I couldn’t get myself off the floor partly because the pain was too intense and partly because of all the blood that was now in my eyes. I tried but I just couldn’t lift myself and Smokey’s barking and jumping around like a lunatic were not helping the situation. It was barely light outside, and I had to squint to see anything at all. I knew I should call my girlfriend because I needed to go to the hospital, but the phone was all the way through the bedroom, through the long hallway past the bathroom and then in the corner of the living room. I dragged myself through the house leaving blood everywhere as I crept to the phone and finally dialed her number.  

“You’re not gonna believe this, I’m bleeding. I fell off the fire escape, and..”

(Cutting me off) “Oh my God Is Smokey OK?”
“I’m fucking bleeding, he’s jumping all over me, HE’S FINE – I’m not OK!”

“Are you drunk?”

“Of course I’m drunk, what would I be doing on that fire escape if I was sober? It’s not even attached to the house! I need help over here. I can’t get off the floor”

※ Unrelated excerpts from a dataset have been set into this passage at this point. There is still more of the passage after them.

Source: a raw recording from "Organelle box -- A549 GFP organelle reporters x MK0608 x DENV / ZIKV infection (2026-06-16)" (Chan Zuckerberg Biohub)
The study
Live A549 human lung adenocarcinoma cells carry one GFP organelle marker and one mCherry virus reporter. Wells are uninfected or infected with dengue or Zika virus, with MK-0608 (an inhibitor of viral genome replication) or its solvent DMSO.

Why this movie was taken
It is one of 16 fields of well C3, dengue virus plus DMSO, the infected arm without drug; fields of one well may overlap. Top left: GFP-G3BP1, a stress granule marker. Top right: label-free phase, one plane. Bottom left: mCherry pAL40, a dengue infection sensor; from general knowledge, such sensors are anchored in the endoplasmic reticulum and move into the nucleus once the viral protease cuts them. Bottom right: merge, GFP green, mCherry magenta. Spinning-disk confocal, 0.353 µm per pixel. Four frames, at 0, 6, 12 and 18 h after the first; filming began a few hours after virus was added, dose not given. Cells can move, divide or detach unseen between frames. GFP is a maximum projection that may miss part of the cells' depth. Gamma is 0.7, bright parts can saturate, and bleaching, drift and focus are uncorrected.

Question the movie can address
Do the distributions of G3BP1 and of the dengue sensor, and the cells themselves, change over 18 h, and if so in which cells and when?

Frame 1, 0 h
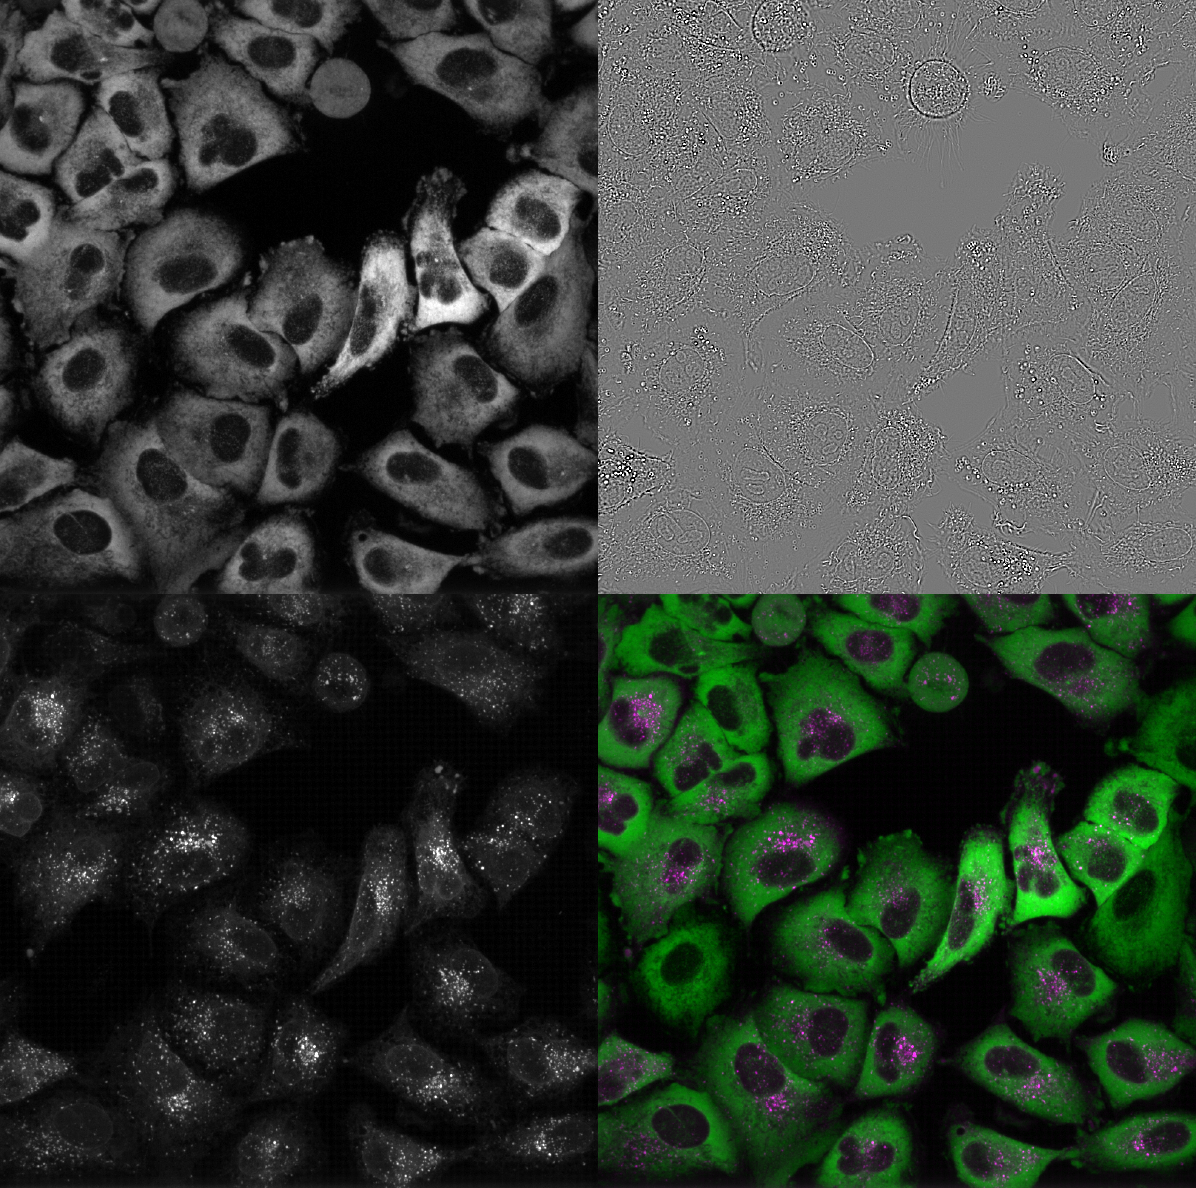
These lung carcinoma cells report two sides of an encounter with dengue virus. G3BP1 is an RNA-binding protein that is normally spread through the cytoplasm; when translation initiation stalls, it condenses with untranslated mRNA into stress granules. Dengue replicates on ER membranes, where its NS2B-NS3 protease matures the viral polyprotein. That protease should also cut the ER-anchored sensor, freeing mCherry to enter the nucleus. With only DMSO present, replication is not blocked, so the film asks which cells cross that threshold, and whether G3BP1 condenses when they do.

For now, most cells look unstressed. G3BP1 fills their cytoplasm almost evenly and is kept out of the nuclei, with only rare small specks, which are not convincing stress granules. Its level varies, highest in two narrow cells beside the gap. The sensor sits mainly in puncta clustered beside the nuclei, probably mCherry accumulating in lysosomes or related compartments, over a weaker cytoplasmic haze that rims many nuclei, as an ER-anchored protein should. At least two well-spread cells have almost none and could not report infection. No nucleus is strongly filled, and a faint haze over some is not evidence of cleavage. Two round cells have G3BP1 throughout apart from a faint central band, probably the chromosomes, and one has radiating retraction fibres, so both are probably in mitosis. Several nuclei are lobed, already so at this first time point.

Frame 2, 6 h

“Go to bed and call me tomorrow – you’re so dramatic” and she hung up.

I think that’s the exact moment I knew that I would marry that girl.

I got Weezie’s answering machine next (she told me later that she was in bed hysterical laughing listening to me leave the message because all she could understand was me slurring “Hooka…Hooka…it’s not right…I fell off the fire escape…you have my keys…”

I finally got a friend to come over and take me to the hospital and a few hours later I was back in my bed with torn ligaments and a slight concussion after a good “talking to” from the doctor in the Emergency Room about drinking. I was so out of it that I was agreeing to his points and nodding to everything he said and didn’t realize that he was talking about me. I stupidly thought he was just making small talk about the way people drink when they’re in college.

I had just fallen asleep when I woke up to Weezie hysterical laughing as she stood above me dangling my keys. I tried to explain what happened, but she just kept laughing. She thought it was poetic justice for me leaving her alone at the Formal last night.

When my girlfriend came over, she couldn’t believe how seriously I was hurt. She thought I was just drunk and rambling on when I called her. I immediately forgave her because I was in love with her. I also immediately forgave her because no one else would take care of me and clean up my apartment and I was starving. I was heavily medicated that day but still made it out to the bars two nights later.

I wish I could say that night was a wakeup call for me and that I never got that drunk again, but that would be a lie. I had to leave school early and get an incomplete in all my classes and I looked like Mikhail Gorbachev with that big gash that went from my hairline to the top of my nose. I made scars trendy way before Harry Potter did but it didn’t go away for over two months and I had trouble with my left shoulder for much longer than that. I was in a sling and it was impossible to do anything for myself. I wish I could also say that was the last time that I got hurt while I was drunk (see broken ankle number one, broken ankle number two, St. Patrick’s Day 2009 when I fell face first into a brick wall and looked like Rhianna, etc.) As the saying goes: if you fall off the horse, you get right back on and I‘m pretty sure that applies to fire escapes too.